This article is a continuation of the prior piece by Dr. Manu Mysore, expanding the discussion from risk awareness and work up of heart diseases to practical management in cancer. In this installment, we focus on the medications used to protect the heart during and after cancer treatment, as well as the surveillance strategies during survivorship. The goal is simple: treat the cancer effectively while preserving long-term cardiovascular health through proactive monitoring and timely intervention.
Question 1: Which cardioprotective medications (ACE inhibitors, ARBs, beta-blockers, statins) have the strongest evidence for primary prevention, and in which patients do you initiate them pre-emptively?

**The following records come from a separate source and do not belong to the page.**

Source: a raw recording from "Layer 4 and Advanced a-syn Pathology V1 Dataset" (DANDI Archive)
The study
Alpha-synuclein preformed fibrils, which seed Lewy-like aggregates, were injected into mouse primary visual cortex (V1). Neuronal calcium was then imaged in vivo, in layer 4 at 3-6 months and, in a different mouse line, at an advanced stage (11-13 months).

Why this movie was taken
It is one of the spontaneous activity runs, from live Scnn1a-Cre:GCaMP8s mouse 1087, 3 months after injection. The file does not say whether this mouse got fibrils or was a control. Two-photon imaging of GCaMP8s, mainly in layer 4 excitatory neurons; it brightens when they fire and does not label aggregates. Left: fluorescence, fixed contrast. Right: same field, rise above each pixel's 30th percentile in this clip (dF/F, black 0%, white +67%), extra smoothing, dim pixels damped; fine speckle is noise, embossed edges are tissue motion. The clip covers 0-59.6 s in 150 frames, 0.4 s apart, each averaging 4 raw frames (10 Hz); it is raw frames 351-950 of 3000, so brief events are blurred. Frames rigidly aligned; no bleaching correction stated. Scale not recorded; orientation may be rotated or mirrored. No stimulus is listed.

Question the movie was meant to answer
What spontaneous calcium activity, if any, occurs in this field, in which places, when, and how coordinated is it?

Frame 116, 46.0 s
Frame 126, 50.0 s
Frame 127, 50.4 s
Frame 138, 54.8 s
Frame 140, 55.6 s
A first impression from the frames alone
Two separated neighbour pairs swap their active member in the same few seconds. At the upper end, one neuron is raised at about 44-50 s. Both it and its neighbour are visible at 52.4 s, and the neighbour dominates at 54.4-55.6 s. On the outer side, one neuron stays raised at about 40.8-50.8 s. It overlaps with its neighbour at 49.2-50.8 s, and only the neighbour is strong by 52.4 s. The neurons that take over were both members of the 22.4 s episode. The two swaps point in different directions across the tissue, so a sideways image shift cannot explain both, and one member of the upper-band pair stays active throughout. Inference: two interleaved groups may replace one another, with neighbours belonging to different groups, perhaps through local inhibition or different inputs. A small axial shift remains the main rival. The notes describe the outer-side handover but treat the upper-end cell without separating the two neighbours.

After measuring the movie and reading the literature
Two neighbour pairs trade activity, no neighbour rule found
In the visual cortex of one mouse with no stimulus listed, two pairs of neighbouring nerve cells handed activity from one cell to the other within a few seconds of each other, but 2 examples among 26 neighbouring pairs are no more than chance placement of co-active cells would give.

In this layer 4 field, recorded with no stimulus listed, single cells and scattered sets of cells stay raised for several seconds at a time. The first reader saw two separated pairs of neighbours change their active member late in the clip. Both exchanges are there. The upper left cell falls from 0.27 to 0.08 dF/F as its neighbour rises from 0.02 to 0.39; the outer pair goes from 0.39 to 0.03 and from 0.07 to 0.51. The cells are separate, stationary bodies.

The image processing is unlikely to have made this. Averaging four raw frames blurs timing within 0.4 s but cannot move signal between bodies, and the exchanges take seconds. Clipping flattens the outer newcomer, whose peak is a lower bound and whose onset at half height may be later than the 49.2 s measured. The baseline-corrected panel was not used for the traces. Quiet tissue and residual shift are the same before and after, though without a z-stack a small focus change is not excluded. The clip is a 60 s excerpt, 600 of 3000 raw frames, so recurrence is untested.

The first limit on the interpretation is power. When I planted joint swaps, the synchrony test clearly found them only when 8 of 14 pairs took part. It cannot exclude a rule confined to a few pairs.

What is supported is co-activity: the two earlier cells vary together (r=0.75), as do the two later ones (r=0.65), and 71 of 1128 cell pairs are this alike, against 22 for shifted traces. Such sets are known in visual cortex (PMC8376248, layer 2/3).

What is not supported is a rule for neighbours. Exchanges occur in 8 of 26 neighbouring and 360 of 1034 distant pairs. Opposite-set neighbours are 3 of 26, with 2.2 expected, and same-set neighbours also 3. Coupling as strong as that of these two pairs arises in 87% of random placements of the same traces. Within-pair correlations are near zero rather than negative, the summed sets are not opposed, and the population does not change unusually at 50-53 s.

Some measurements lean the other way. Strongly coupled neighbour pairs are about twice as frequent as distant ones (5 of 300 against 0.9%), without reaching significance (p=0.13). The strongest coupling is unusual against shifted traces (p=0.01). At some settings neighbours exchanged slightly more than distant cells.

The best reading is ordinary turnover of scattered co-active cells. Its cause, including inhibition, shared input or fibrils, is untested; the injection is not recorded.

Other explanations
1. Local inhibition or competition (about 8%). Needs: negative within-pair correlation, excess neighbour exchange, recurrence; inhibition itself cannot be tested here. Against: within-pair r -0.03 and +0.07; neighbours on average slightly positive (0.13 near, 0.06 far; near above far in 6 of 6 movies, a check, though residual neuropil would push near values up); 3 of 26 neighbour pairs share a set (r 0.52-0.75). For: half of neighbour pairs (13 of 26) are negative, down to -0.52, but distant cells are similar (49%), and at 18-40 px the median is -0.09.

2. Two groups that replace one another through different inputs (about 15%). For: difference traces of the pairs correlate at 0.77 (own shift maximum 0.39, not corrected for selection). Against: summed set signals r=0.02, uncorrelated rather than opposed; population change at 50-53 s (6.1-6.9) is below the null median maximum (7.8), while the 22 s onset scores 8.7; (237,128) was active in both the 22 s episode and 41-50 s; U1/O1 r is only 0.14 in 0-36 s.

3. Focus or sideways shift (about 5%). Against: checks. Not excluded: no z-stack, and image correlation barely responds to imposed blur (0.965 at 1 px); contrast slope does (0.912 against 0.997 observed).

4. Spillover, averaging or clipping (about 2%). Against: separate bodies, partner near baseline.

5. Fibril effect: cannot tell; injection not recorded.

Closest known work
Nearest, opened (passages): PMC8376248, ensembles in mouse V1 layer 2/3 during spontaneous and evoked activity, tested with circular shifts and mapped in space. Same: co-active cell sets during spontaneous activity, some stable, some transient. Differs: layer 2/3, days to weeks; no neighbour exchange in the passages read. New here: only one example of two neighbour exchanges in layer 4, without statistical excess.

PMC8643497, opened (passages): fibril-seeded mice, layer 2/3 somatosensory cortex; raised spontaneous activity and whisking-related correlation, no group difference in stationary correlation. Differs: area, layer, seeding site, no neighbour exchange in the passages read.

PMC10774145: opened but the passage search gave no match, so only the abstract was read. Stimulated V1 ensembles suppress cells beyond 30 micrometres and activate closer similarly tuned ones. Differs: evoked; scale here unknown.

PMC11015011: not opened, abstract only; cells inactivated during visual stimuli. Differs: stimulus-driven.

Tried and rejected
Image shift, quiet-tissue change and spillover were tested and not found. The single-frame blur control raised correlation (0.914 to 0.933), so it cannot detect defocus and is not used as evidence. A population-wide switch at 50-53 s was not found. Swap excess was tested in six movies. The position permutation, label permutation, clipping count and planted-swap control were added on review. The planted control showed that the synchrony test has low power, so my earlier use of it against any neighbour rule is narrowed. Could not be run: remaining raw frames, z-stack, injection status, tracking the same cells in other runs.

For primary prevention of cancer therapy–related cardiac dysfunction, the strongest evidence supports ACE inhibitors or ARBs and beta-blockers. Randomized and prospective studies, particularly in patients receiving anthracyclines or HER2-targeted therapies, show that starting an ACE inhibitor (like enalapril) or an ARB (like candesartan) before or early in therapy can reduce the risk of LVEF decline, especially in patients with high cumulative anthracycline doses, pre-existing cardiovascular risk factors such as hypertension or diabetes, or borderline baseline GLS or LVEF. Beta-blockers, particularly carvedilol or nebivolol, also demonstrate protective effects on myocardial function and subclinical injury, and are especially useful in patients with additional risk factors like hypertension, tachycardia, or prior cardiac disease. Statins have emerging data suggesting a potential protective effect through anti-inflammatory and antioxidant mechanisms, though the evidence is less robust; in practice, I consider initiating statins preemptively in patients who already have an indication for lipid lowering or in high-risk patients with multiple cardiovascular comorbidities. Overall, my approach is risk-stratified: patients at high risk receive prophylactic therapy upfront, while lower-risk patients are closely monitored with GLS, troponin, and natriuretic peptides, with therapy initiated promptly if early signs of dysfunction appear.
Question 2: How do you individualize cardioprotective therapy in patients with low blood pressure, renal dysfunction, or competing oncologic priorities?
Individualizing cardioprotective therapy in patients with low blood pressure, renal dysfunction, or competing oncologic priorities requires a careful balance between mitigating cardiotoxicity and maintaining tolerance for both cardiovascular and cancer treatments. For patients with low blood pressure, I am cautious with ACE inhibitors, ARBs, and beta-blockers; I often start at the lowest possible dose and titrate very slowly while monitoring symptoms, heart rate, and renal function, sometimes prioritizing a single agent rather than dual therapy. In patients with renal dysfunction, I pay close attention to baseline creatinine, eGFR, and potassium, choosing agents with the least nephrotoxic potential, avoiding combination RAAS blockade when possible, and monitoring labs frequently. Diuretics are used judiciously to prevent hypotension or volume depletion.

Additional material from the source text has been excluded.